To answer these questions using Excel, you can follow these steps:

1. Open Excel and create a new spreadsheet.
2. Enter the given data in two columns, with "Weight" in column A and "Price" in column B.
3. Select a blank cell and click on the "Formulas" tab in the Excel ribbon.
4. Under the "More Functions" drop-down menu, choose "Statistical" and then "LINEST" to calculate the regression equation.
5. In the "Known_y's" field, select the range of the dependent variable (the column of prices, B2:B19).
6. In the "Known_x's" field, select the range of the independent variable (the column of weights, A2:A19).
7. Press Ctrl + Shift + Enter to input the formula as an array formula. This will display the regression equation in the desired cell.
8. The regression equation will then be displayed as y = mx + b, where "y" is the dependent variable (Price), "m" is the regression coefficient (slope), "x" is the independent variable (Weight), and "b" is the regression constant (intercept).
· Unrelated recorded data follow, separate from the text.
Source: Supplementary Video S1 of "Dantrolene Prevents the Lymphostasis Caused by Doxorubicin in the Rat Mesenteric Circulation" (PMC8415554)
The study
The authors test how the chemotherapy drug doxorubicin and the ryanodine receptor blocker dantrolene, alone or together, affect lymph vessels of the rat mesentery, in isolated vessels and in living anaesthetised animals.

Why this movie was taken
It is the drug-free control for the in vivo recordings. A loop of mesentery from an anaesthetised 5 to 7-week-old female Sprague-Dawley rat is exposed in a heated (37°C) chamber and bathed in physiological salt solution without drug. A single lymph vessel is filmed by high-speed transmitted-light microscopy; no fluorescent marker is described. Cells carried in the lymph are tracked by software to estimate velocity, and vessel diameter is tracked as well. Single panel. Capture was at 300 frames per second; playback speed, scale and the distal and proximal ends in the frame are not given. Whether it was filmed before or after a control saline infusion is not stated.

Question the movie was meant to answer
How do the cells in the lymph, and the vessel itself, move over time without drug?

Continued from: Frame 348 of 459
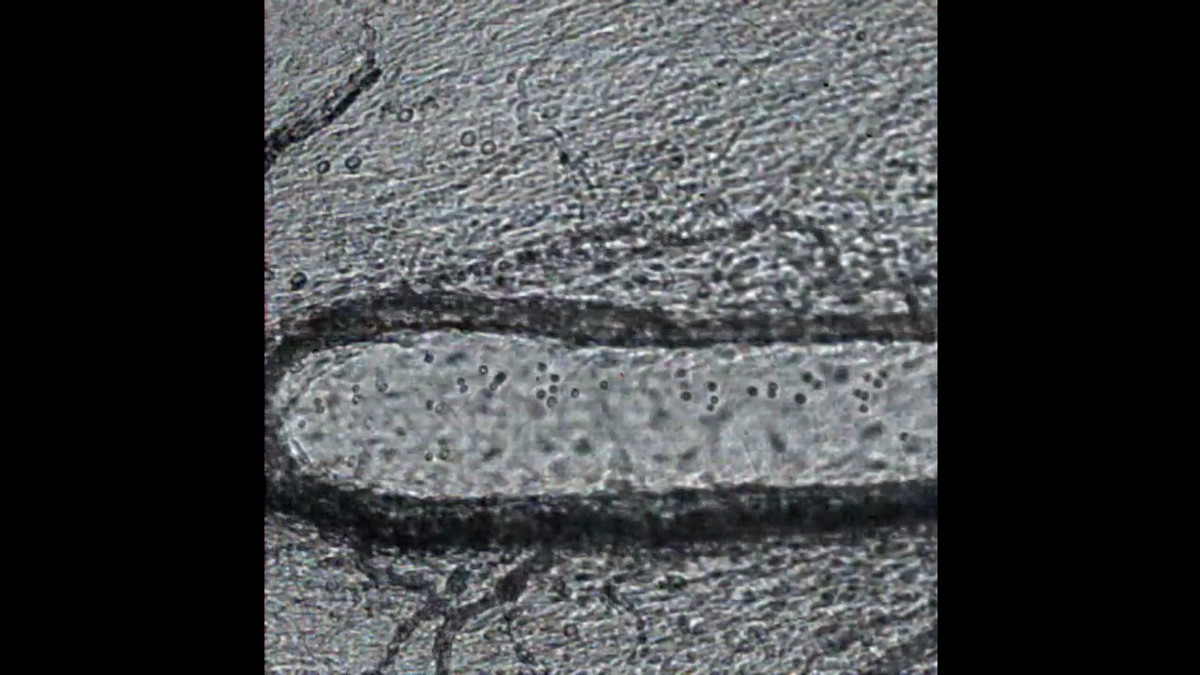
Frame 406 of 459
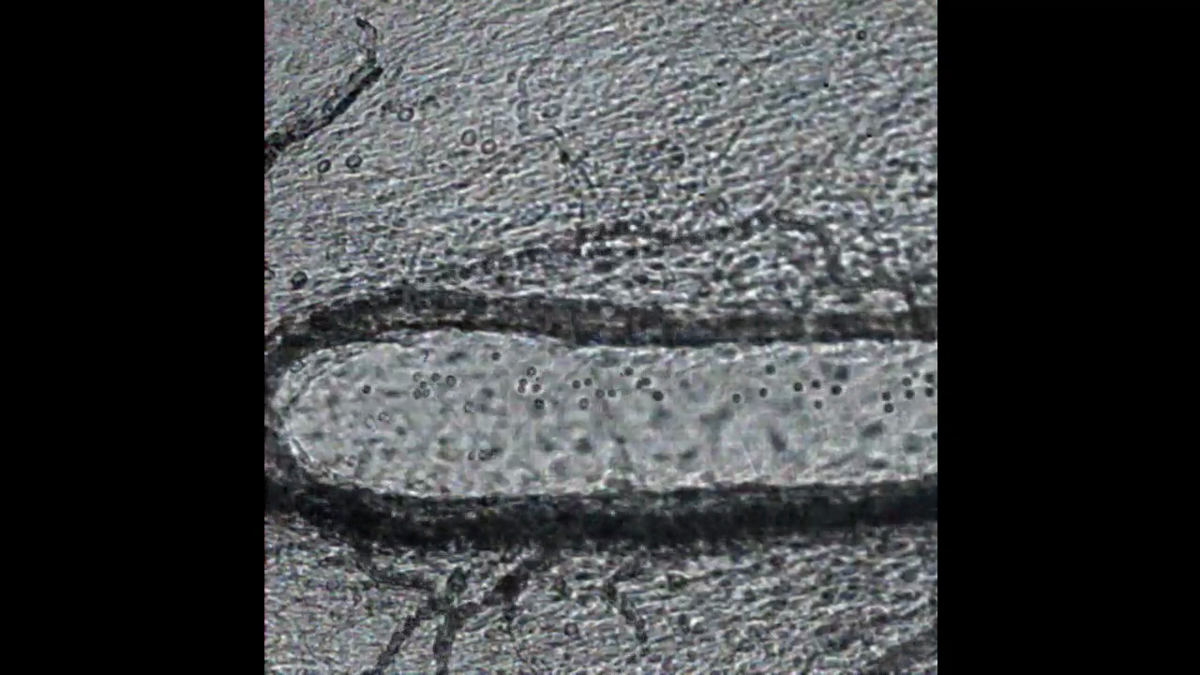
Lymph shuttles twice but gains ground on the second swing, so a reversing pressure gradient still leaves modest net transport away from the rounded end. Most cells keep recognisable groups. A cluster in the upper half moves out by roughly a quarter of the lumen's width, falls almost back to its start, goes out further in a second, longer push, then begins to return. It finishes about a third of a width ahead.

The pale pair near the lower wall makes the same turns with smaller excursions, as shear predicts. But a single cell nearer the upper wall swings further than the cluster, so focal depth must matter as well as distance from the visible walls.

The lumen neither narrows nor widens with either swing, so the rhythm is probably imposed from outside, by breathing, a pulsing neighbouring artery or adjoining lymphangions. Without a known playback rate, its period cannot separate these. No valve here stops the backflow.

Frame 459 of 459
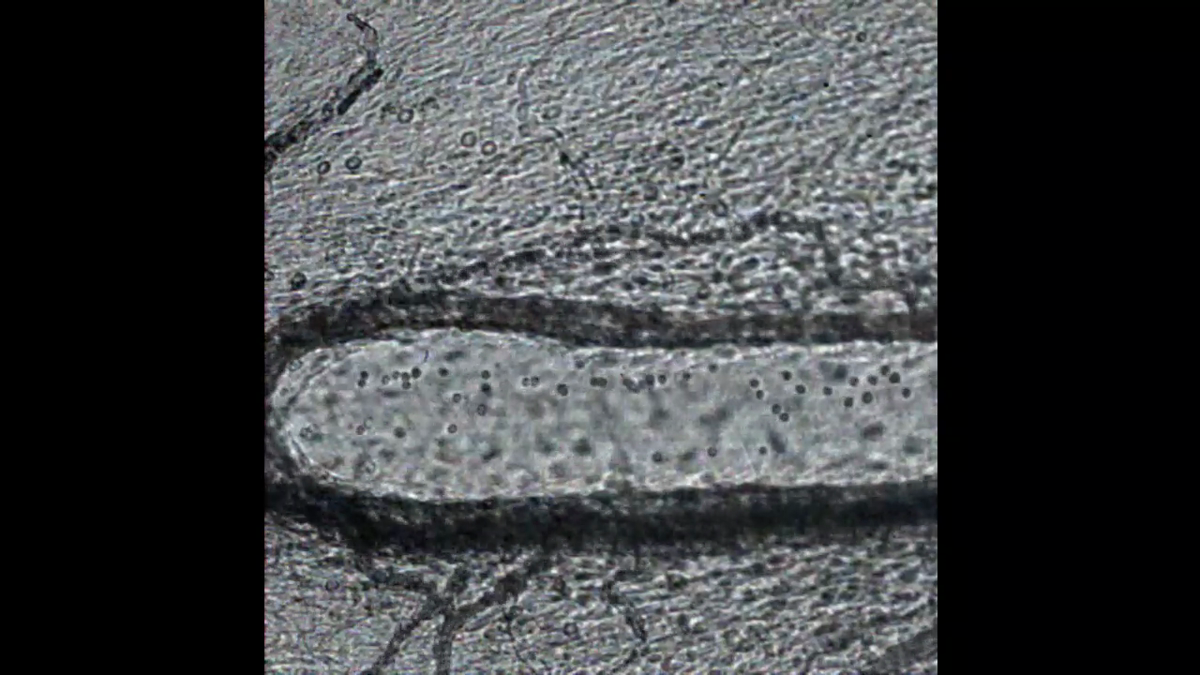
After pausing, the lymph slips back once more toward the rounded end, then surges outward, so this segment ends the recording with a strong stroke through it. Cells first barely move. A cluster in the upper half then falls back by about a quarter to a third of the lumen's width, and the pale pair near the lower wall by rather less. A dark cell near the cluster appears to retreat at least twice as far, again suggesting a faster depth.

From about frame 437 the flow turns outward and speeds up to roughly a third of the lumen's width per frame, then slows toward the close. Cells in the upper half are carried by about four lumen widths and the slower pale pair by about two. Fresh cells crowd in through the rounded end and form a file under the upper wall, so net transport is clearly outward.

The lumen does not narrow. Near the rounded end it widens by a few per cent as the stroke arrives, and the rest keeps its width. The same order, inflow then stretch, came just before the strong contraction earlier; no contraction follows before the recording stops. This stroke is therefore probably driven from beyond the rounded end, and the visible wall only yields to it.

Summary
This drug-free collecting vessel contracts strongly once, and lymph also shuttles between strokes; cells ride passively. The movie opens with lymph streaming away from the rounded end (frames 2-20) as the lumen there finishes filling. Until about 155 lymph swings to and fro while the wall is quiet. From 156 it surges away from the rounded end, stretches the lumen there by 3-4%, and from about 167 both walls draw in along the whole view, almost together. Peak flow, over a lumen's width per frame, comes near 177. Narrowing is deepest at 189-198: 30-40% near the rounded end, 17-27% further along. This is most likely contraction of lymphatic muscle. Because the surge starts first and lymph keeps entering through the rounded end, an upstream lymphangion probably contracts too. A rough volume balance, assuming a round lumen and parabolic flow, lets the visible squeeze supply about a quarter of the surge. Backflow from 188 to 216 refills the relaxing segment. Outward flow then resumes while the wall is still recovering, and resting width returns near the rounded end only after about 290. Further outward pushes at 303-317 and from 437 come without narrowing. Net transport is away from the rounded end. Real times are unknown because playback speed is not given.

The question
The movie answers this partly. Without drug, cells reverse repeatedly at low speed (20-155 and 318-436), surge before and during a contraction (156-187), flow back as the wall relaxes (188-216), then move outward in a long stroke that fades by 290. Two later pushes need no local squeeze. Cells near the walls and at some depths move several times more slowly, as in sheared, viscous flow. The vessel narrows between 167 and about 195; mid-segment is nearly recovered by 207-213, but near the rounded end the lumen is still about a fifth narrower at 232. One contraction cannot give a beating rate; none follows in the remaining 260 or so frames. Absolute velocity and diameter need scale and timing, the fastest cells were hard to match, and a drug effect needs the treated recordings.

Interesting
The rounded end passes lymph both ways during the quiet swings, but during the backflow after the contraction cells beside it hardly move while cells mid-segment retreat more than a lumen's width. A valve there that rests open and closes after a beat would explain this; other work finds lymphatic valves biased open at rest (PMC6650476). The displacement pattern is clear, the valve is inferred. It would make "away from the rounded end" the forward direction. Focusing on the leaflets with paired pressure measurements would test it.

Narrowing begins within a few frames everywhere, but relaxation does not: mid-segment is half recovered by about 200, the open end by about 218, and the part near the rounded end by about 225-245. Muscle may let go at different times, or backflow may open the nearest wall first. Diameter traces at several sites with calcium imaging would separate them.

The strong contraction follows an inflow that stretched the lumen near the rounded end by 3-4%, and a similar stretch, up to about 5%, appears at 459. Stretch promotes contraction in other lymphatics, so inflow may trigger the beat, but one example cannot show this. Longer recordings could test whether such a stretch predicts the next beat.

To interpret the regression constant and coefficient:
- The regression constant (b) is the estimated value of the dependent variable (Price) when the independent variable (Weight) is zero. In this case, it represents the estimated price of a helmet with zero weight, which is not practical.
- The regression coefficient (m) indicates the change in the dependent variable (Price) for a one-unit increase in the independent variable (Weight). In this case, it represents how much the price of the helmet changes for each additional unit of weight.

To forecast a value for the dependent variable, you can use the regression equation. Simply plug in a specific value of the independent variable (Weight) into the equation and calculate the corresponding value of the dependent variable (Price).

To test the significance of the regression coefficient and the overall significance of the regression equation:
- Excel does not provide direct tests for significance in the LINEST function output. However, you can calculate the p-values for the regression coefficient using the t-distribution and the degrees of freedom (N-2).
- To test the overall significance of the regression equation, you can use the F-test. This compares the regression sum of squares (SSR) to the residual sum of squares (SSE) in order to determine if the model is statistically significant.

To calculate the coefficient of determination (R-squared), you can use the R^2 formula =SSR/SST, where SSR is the sum of squares due to regression and SST is the total sum of squares. This value ranges from 0 to 1 and represents the proportion of the dependent variable's variability that can be explained by the independent variable.

Regarding violations of the general linear model, check for assumptions such as linearity, independence, constant variance, and normality of residuals. These assumptions can be assessed by examining residual plots and statistical tests, such as the Jarque-Bera test or the Shapiro-Wilk test. If any assumptions are violated, it may affect the validity of the results and interpretations.